Records from a dataset
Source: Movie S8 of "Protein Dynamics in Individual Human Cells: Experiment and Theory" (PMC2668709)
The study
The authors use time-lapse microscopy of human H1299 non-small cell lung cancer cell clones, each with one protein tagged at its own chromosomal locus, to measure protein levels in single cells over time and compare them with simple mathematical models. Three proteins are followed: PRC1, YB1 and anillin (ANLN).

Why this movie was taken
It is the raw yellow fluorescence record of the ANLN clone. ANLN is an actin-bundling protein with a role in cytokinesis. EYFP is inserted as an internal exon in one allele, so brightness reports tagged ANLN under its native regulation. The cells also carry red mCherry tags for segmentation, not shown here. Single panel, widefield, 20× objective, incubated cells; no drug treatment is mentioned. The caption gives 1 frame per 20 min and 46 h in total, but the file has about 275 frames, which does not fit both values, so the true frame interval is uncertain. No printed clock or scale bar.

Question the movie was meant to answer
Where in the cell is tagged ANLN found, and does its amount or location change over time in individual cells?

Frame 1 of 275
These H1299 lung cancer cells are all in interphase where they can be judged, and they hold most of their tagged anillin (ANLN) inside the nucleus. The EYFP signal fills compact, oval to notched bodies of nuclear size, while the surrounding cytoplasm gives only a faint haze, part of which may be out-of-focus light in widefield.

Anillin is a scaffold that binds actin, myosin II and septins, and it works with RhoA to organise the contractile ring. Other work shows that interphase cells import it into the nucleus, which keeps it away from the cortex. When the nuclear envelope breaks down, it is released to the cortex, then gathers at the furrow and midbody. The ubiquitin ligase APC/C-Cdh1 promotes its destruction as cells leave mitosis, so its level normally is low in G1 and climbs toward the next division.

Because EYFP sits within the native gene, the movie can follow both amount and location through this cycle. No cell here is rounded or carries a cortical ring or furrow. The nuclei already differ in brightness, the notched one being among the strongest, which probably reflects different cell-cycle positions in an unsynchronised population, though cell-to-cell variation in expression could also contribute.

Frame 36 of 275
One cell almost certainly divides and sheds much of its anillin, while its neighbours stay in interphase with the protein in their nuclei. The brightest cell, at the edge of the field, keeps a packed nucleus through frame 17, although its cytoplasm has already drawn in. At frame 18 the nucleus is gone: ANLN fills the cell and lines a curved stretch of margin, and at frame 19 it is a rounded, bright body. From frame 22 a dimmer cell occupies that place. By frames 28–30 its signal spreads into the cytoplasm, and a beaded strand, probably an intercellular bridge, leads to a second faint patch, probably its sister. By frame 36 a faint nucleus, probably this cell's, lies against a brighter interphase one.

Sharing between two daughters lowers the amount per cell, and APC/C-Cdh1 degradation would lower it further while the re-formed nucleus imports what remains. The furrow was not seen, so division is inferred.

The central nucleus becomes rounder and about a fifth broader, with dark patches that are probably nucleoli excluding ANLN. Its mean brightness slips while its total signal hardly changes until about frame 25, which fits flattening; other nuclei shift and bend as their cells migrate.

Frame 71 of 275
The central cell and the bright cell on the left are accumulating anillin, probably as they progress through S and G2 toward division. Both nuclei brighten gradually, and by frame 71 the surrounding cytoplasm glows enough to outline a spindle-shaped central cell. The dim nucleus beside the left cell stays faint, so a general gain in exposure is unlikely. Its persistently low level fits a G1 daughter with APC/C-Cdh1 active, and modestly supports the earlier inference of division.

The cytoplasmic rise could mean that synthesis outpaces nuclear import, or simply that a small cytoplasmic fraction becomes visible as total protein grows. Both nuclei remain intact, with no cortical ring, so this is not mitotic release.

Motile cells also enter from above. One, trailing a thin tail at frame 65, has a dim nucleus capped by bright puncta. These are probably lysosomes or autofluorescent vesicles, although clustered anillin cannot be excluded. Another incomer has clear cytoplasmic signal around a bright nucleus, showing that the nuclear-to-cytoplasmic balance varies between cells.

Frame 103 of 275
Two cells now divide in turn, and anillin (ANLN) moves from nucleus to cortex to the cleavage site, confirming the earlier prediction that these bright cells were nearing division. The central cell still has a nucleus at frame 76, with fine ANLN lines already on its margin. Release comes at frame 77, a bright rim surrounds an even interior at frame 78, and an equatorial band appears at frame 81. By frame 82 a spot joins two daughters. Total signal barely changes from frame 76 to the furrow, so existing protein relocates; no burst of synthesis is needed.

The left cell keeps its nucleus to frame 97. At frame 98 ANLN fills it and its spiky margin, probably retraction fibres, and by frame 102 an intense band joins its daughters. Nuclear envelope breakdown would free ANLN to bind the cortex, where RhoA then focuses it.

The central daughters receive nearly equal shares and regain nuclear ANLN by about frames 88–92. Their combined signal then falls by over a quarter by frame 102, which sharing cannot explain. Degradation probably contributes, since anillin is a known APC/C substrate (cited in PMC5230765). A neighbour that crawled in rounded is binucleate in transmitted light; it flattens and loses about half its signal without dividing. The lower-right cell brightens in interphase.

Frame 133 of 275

■ WORK REQUEST
Would you copy, unchanged, the stretch of the records above that begins at the line containing "Sharing between two" and ends at the line containing "The central nucleus", and only that?

■ SOLUTION
Sharing between two daughters lowers the amount per cell, and APC/C-Cdh1 degradation would lower it further while the re-formed nucleus imports what remains. The furrow was not seen, so division is inferred.

The central nucleus becomes rounder and about a fifth broader, with dark patches that are probably nucleoli excluding ANLN. Its mean brightness slips while its total signal hardly changes until about frame 25, which fits flattening; other nuclei shift and bend as their cells migrate.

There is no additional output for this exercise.